Tuesday, December 27, 2011

Microsoft Codename “Data Explorer” Cloud Version Fails to Save Snapshots of Codename “Social Analytics” Data

The problem is related to differences in the snapshot database schema between desktop and cloud versions, as shown below.

Update 12/27/2011 1:30 PM PST: See my new Mashup Big Data with Microsoft Codename “Data Explorer” - An Illustrated Tutorial post of 12/27/2011 for detailed instructions for creating and downloading the mashups that underlie this post.

Update 12/26/2011 8:45 AM PST: The “Data Explorer” Team is investigating the problem. See end of post.


Microsoft described Codename “Data Explorer” in its 10/12/2011 product announcement as follows:

image"Data Explorer” is a new concept which provides an innovative way to gain new insights from the data you care about. With "Data Explorer” you can discover relevant data sources, enrich your data by combining with other sources, and then publish and share your insights with others.

You can get started with “Data Explorer” by identifying the data you care about from the sources you work with (e.g. Excel spreadsheets, files, SQL Server databases, Windows Azure Marketplace, etc.). [Emphasis added.]

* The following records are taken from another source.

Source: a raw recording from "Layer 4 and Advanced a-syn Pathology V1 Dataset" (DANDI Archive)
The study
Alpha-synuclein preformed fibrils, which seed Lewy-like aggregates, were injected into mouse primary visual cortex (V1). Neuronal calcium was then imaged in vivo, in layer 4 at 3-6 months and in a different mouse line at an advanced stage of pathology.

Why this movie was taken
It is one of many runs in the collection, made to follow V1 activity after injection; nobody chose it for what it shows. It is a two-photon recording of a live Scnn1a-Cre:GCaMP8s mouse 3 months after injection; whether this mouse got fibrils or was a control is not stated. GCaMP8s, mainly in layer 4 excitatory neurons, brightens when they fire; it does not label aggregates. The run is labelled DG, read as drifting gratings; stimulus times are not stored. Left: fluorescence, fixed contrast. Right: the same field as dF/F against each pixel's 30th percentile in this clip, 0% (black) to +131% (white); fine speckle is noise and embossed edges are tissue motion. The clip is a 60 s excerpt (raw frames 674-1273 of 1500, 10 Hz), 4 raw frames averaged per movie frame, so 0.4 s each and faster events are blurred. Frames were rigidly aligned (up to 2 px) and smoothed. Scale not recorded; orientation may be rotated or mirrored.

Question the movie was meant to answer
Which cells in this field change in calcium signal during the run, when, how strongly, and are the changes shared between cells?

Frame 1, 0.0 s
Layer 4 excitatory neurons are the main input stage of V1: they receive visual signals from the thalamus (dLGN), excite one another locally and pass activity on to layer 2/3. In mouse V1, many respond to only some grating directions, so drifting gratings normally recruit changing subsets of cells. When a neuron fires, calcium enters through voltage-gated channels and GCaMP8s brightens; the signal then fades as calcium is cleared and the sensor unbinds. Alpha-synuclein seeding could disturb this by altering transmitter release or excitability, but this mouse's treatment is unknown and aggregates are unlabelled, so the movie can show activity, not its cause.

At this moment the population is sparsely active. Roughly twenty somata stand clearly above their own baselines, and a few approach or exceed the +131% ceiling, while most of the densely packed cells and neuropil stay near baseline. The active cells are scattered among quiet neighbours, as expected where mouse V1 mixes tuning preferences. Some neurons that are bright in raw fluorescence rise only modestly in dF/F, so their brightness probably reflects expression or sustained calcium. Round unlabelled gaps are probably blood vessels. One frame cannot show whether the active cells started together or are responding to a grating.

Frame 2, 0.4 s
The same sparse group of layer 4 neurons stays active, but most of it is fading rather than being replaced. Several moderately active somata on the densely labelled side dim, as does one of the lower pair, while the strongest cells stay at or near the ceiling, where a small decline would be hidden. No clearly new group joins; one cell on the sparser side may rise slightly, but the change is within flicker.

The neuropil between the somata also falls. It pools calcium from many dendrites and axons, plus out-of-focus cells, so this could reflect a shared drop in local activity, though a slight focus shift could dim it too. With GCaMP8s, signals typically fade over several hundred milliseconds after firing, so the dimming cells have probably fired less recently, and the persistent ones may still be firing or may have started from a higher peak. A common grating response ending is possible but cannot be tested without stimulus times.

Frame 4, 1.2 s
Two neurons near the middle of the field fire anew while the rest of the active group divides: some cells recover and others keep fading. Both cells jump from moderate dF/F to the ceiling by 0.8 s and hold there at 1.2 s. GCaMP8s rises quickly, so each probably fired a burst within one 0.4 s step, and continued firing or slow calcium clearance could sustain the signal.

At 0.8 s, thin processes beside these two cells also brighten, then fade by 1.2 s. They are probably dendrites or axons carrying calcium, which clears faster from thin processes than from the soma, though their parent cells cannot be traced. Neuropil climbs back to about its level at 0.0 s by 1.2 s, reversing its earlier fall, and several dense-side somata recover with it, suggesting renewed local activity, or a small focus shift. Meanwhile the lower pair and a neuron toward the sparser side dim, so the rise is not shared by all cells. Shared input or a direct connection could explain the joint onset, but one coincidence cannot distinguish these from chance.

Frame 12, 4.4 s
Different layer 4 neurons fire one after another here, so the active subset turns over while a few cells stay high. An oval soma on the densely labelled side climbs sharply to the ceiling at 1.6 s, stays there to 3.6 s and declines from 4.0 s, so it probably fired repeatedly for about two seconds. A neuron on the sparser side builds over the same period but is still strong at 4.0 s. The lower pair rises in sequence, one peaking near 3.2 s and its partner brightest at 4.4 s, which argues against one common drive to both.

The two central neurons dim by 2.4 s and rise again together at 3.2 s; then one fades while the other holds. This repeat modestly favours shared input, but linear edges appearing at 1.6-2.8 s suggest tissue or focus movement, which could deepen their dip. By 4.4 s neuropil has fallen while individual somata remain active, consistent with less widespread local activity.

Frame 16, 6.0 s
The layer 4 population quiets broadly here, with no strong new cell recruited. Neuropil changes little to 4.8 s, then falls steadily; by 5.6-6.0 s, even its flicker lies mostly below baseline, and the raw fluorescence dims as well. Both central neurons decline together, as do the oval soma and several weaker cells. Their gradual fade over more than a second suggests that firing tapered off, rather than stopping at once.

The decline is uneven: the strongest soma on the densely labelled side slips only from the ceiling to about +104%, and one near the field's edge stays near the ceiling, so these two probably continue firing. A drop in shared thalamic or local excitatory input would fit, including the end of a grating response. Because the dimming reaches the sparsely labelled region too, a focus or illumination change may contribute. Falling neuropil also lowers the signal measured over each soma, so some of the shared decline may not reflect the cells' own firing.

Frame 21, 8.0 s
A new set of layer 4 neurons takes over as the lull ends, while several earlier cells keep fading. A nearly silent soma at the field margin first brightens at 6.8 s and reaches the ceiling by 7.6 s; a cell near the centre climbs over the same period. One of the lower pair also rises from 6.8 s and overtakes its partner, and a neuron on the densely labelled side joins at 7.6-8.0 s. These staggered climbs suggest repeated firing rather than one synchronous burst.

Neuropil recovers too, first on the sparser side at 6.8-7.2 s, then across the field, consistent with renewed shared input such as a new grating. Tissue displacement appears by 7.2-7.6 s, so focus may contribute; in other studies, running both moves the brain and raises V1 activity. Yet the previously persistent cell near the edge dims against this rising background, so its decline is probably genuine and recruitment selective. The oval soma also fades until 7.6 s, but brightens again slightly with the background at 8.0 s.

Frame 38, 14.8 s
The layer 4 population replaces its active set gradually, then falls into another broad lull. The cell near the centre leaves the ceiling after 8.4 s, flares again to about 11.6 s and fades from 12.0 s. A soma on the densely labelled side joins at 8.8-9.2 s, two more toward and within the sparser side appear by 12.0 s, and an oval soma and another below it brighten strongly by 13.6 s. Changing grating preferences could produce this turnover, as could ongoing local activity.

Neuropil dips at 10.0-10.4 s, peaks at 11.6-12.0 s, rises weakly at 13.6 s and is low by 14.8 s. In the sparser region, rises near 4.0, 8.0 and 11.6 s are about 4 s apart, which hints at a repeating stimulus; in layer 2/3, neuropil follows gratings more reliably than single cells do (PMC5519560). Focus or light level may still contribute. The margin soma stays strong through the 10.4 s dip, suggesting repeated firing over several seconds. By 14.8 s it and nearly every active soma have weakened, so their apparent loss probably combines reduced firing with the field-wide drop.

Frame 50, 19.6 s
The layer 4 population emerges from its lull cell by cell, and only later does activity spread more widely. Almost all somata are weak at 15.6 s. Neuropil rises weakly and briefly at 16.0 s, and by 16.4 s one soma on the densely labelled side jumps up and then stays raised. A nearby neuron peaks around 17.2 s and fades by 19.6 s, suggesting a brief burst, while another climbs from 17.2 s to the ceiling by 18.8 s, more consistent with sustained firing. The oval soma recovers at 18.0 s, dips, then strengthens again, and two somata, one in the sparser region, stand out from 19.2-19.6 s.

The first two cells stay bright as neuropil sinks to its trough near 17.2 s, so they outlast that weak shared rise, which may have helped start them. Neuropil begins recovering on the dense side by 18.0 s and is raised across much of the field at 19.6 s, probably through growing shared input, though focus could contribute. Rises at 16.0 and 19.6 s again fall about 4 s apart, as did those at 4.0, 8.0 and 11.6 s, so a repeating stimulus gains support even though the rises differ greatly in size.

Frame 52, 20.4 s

I’ve been working with the API for Microsoft Codename “Social Analytics” since its introduction on 10/25/2011. My Microsoft tests Social Analytics experimental cloud article of 12/1/2011 for SearchCloudComputing.com describes how Social Analytics datasets enable discovery of consumer interest in and sentiment about products (Windows 8) or individuals (Bill Gates.)

My downloadable Codename “Social Analytics” WinForms Client Sample App displays individual Tweets, Facebook posts, and occasional Stack Overload questions in a DataGrid control and summarizes daily counts of items referring to Windows 8 as well as their positive and negative sentiment (tone) in a graph, shown here for 12/25/2011 and the preceding 21 days:

imageClick figures to display full-size (1024 x 768 px) screen captures.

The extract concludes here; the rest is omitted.